Key job responsibilities
- Lead engineering strategy and roadmap for Sponsored Products Agentic Advertiser Guidance
- Design and implement scalable architecture to host agent orchestration, tool invocation, state management, and feedback loops.
- Build scalable, reusable data and tool registry
- Construct evaluation pipelines (offline and online) to assess agent reasoning quality, performance metrics, safety constraints, and KPI impact.
- Integrate and manage tuning pipelines (e.g. hyperparameter tuning, RL fine-tuning, preference optimization), and provide abstraction layers for scientists to plug in models.

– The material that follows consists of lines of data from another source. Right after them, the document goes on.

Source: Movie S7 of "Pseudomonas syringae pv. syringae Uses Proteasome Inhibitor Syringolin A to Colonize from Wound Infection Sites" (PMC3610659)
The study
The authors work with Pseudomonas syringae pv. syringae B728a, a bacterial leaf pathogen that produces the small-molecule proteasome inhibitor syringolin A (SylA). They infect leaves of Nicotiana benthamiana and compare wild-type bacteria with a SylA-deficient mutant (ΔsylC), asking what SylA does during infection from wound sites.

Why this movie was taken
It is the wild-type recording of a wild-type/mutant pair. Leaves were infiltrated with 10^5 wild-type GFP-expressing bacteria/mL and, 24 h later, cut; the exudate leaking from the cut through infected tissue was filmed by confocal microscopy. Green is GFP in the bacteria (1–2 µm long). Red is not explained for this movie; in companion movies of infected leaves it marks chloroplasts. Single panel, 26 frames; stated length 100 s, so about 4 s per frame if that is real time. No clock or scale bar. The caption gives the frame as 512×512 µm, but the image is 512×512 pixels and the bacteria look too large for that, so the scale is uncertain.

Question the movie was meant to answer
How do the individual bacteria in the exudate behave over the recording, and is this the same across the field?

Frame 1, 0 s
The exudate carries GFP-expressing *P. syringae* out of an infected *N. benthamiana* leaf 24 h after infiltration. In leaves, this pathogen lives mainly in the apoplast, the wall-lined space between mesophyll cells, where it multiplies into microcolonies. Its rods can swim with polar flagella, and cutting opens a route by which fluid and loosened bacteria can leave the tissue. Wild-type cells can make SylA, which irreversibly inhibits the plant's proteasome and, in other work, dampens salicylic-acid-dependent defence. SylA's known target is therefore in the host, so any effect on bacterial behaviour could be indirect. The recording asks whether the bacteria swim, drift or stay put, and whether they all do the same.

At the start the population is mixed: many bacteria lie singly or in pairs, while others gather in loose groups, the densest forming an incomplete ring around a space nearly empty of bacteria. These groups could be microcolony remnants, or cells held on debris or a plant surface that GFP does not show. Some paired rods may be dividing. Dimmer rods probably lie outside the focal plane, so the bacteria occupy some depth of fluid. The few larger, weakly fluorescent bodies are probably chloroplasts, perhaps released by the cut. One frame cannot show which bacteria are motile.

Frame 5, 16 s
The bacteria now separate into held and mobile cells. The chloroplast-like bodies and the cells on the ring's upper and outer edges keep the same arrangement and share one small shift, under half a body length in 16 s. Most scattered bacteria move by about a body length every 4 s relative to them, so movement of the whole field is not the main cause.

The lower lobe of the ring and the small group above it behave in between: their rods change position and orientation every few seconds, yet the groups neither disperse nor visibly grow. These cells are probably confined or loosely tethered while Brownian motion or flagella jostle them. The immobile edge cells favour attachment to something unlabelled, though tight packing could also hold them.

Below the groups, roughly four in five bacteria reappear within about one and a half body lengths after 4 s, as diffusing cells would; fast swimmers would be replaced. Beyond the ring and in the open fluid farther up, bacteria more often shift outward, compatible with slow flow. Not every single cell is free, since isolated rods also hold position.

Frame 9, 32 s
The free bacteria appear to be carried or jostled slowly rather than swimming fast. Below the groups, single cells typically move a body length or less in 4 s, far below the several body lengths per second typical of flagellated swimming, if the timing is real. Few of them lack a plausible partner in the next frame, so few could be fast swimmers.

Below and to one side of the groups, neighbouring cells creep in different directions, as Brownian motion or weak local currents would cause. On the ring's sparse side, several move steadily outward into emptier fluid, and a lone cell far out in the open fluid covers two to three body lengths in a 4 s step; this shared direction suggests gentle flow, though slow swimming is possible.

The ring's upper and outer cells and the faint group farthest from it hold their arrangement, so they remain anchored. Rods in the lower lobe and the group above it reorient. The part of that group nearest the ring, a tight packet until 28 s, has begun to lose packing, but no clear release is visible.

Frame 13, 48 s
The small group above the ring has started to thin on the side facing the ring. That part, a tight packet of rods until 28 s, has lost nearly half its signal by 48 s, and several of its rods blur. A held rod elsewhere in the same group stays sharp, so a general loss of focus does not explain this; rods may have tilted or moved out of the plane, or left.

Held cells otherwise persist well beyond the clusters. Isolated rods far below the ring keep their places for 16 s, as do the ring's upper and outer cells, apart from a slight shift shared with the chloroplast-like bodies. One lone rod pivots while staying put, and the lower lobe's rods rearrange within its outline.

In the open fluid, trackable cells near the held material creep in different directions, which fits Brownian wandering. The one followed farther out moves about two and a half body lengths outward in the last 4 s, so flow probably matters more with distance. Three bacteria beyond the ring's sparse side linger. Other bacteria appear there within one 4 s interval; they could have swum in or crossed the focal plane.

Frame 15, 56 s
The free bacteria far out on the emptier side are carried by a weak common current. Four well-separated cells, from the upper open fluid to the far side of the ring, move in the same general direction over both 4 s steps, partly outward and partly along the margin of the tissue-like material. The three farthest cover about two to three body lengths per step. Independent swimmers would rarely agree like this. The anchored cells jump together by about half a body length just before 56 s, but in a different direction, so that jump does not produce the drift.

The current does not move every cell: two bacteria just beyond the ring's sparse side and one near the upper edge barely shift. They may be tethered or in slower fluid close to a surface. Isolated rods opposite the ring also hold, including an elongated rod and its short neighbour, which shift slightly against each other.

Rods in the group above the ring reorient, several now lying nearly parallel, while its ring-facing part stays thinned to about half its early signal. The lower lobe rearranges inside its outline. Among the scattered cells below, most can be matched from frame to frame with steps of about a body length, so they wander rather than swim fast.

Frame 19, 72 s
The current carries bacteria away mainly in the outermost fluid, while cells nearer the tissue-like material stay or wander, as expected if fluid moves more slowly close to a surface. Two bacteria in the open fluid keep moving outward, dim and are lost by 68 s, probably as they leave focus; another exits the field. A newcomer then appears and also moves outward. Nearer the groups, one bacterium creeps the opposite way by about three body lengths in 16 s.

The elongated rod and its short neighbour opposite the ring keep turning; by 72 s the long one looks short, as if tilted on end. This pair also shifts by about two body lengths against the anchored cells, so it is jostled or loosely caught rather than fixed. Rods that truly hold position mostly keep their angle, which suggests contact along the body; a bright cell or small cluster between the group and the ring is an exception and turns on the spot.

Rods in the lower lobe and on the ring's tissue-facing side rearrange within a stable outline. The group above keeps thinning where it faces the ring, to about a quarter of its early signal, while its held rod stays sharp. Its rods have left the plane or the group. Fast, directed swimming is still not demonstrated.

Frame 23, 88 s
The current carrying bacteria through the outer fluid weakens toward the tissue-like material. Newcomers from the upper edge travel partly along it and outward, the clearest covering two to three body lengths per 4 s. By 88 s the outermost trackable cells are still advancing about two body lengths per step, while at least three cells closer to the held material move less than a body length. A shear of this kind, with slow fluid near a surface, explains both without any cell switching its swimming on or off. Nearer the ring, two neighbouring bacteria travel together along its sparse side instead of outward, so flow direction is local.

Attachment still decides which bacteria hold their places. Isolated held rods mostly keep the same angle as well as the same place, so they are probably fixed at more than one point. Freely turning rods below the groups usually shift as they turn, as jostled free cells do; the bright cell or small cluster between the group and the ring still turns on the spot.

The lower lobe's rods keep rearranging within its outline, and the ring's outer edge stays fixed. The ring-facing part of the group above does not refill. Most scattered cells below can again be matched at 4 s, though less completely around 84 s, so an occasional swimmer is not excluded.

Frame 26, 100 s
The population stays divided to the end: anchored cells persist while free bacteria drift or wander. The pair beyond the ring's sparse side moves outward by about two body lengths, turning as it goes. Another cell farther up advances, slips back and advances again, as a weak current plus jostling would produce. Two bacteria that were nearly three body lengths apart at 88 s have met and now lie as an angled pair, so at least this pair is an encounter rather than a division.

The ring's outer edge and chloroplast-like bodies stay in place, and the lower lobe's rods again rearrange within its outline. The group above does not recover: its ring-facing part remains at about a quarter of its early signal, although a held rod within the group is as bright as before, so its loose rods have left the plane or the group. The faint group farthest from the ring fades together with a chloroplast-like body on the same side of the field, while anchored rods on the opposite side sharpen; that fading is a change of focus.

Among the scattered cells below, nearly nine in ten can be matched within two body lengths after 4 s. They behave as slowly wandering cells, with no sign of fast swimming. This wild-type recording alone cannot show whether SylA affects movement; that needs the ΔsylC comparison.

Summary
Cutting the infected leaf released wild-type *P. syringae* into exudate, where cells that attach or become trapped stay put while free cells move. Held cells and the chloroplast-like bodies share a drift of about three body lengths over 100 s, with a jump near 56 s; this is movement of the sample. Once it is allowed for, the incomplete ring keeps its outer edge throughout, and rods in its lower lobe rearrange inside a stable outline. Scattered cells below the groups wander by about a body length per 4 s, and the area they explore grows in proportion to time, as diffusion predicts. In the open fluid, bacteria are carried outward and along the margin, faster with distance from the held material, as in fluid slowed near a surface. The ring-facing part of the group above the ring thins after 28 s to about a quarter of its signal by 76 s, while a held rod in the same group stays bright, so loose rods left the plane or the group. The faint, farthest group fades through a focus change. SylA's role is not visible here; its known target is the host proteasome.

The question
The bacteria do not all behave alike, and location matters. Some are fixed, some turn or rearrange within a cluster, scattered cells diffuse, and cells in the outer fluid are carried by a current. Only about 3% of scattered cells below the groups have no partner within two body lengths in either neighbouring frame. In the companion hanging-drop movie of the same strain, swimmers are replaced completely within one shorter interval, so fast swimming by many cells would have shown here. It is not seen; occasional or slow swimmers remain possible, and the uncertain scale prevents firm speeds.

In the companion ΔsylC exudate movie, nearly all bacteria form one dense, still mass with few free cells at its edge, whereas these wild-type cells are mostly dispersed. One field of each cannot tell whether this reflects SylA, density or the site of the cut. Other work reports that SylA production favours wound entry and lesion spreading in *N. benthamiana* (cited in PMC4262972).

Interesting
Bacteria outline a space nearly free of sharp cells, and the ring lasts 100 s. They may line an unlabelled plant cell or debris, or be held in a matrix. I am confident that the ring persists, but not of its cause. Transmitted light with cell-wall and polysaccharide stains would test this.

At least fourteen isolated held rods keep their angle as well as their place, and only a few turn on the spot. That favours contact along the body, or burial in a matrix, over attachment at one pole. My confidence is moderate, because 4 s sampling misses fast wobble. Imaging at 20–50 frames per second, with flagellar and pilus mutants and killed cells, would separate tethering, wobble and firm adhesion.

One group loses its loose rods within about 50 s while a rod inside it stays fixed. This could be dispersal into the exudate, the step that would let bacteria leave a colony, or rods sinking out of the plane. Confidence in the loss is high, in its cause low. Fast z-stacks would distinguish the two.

- Implement observability, logging, metrics, alerting, tracing, and drift detection for agent behaviors and model performance.
- Ensure resilience, fault isolation, auto-scaling, batching, caching, resource allocation, concurrency control, and SLA compliance.

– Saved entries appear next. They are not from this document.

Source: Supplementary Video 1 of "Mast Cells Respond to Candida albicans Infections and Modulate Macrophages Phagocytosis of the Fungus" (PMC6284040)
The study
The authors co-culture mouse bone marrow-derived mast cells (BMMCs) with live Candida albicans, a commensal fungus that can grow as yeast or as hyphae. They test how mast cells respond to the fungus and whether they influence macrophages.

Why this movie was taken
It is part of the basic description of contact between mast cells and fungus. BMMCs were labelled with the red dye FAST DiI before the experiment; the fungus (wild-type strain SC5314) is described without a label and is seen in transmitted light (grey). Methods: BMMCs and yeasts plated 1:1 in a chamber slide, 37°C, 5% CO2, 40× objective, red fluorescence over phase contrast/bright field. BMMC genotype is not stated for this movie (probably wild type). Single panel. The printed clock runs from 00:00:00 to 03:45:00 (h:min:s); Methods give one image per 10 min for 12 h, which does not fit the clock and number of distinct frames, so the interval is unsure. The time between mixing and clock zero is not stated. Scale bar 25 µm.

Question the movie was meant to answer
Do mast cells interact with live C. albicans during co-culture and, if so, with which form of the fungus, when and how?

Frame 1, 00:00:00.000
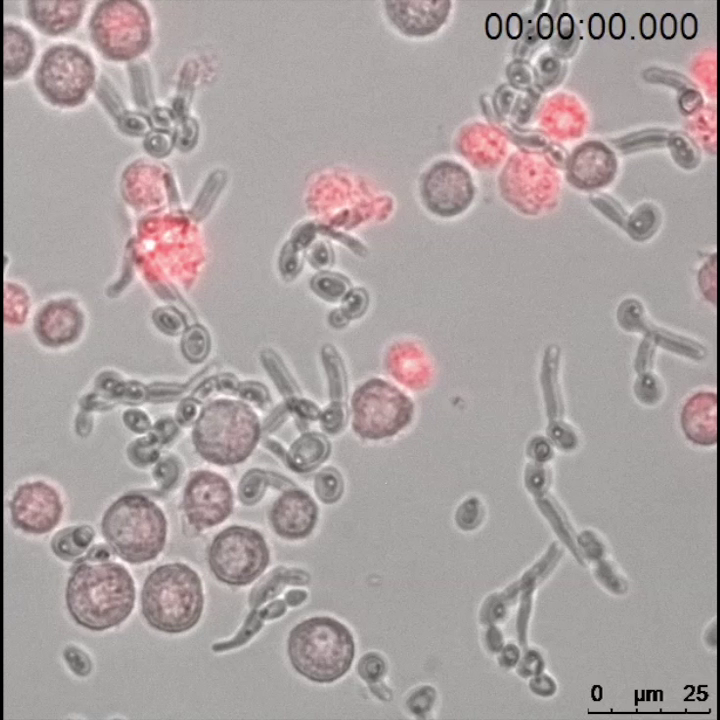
Mast cells, tissue-resident sentinels packed with secretory granules, are sharing a dish with live Candida albicans that is already switching from yeast to filamentous growth. In other work, mast cells sense fungal wall β-glucans and mannans through receptors such as Dectin-1 and TLR2, then release granule contents and cytokines; how far they engulf fungi is less settled. Warmth and CO2, with serum if present, drive Candida's switch through Ras1–cAMP–PKA signalling, and polarised tip growth makes a filament that is harder to engulf. The experiment asks whether mast cells engage the fungus, and in which form.

Many ovoid yeasts here already carry germ tubes roughly 10–15 µm long, while a few remain unfilamented or budding, so the fungus probably had an hour or more of warmth before clock zero. Most mast cells are still round, granular and about 10–14 µm across, as expected for suspension-grown cells. DiI, a membrane dye, varies widely among them, reporting labelling and perhaps cell condition rather than activation. Several already touch fungi: one bright cell overlaps germ tubes whose mother yeasts remain outside, and another is irregular with a lobe beside a fungal cluster. These contacts may be active or merely the result of settling together; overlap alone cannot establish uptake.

- Rapidly prototype and evaluate new system designs or algorithmic patterns (e.g. streaming inference, memory caching, chaining of reasoning modules, tool embeddings).
- Collaborate in design reviews, code reviews, system design, and cross-team architecture alignment.

About the team
The Sponsored Products and Brands team at Amazon Ads is re-imagining the advertising landscape through the latest generative AI technologies, revolutionizing how millions of customers discover products and engage with brands across Amazon.com and beyond. We are at the forefront of re-inventing advertising experiences, bridging human creativity with artificial intelligence to transform every aspect of the advertising lifecycle from ad creation and optimization to performance analysis and customer insights.
We are a passionate group of innovators dedicated to developing responsible and intelligent AI technologies that balance the needs of advertisers, enhance the shopping experience, and strengthen the marketplace. If you're energized by solving complex challenges and pushing the boundaries of what's possible with AI, join us in shaping the future of advertising.

The Advertiser Guidance team within Sponsored Products and Brands is focused on guiding and supporting 1.6MM advertisers to meet their advertising needs of creating and managing ad campaigns. At this scale, the complexity of diverse advertiser goals, campaign types, and market dynamics creates both a massive technical challenge and a transformative opportunity: even small improvements in guidance systems can have outsized impact on advertiser success and Amazon’s retail ecosystem.

Our vision is to build a highly personalized, context-aware agentic advertiser guidance system that leverages LLMs together with tools such as auction simulations, ML models, and optimization algorithms. This agentic framework, will operate across both chat and non-chat experiences in the ad console, scaling to natural language queries as well as proactively delivering guidance based on deep understanding of the advertiser. To execute this vision, we collaborate closely with stakeholders across Ad Console, Sales, and Marketing to identify opportunities—from high-level product guidance down to granular keyword recommendations—and deliver them through a tailored, personalized experience. Our work is grounded in state-of-the-art agent architectures, tool integration, reasoning frameworks, and model customization approaches (including tuning, MCP, and preference optimization), ensuring our systems are both scalable and adaptive.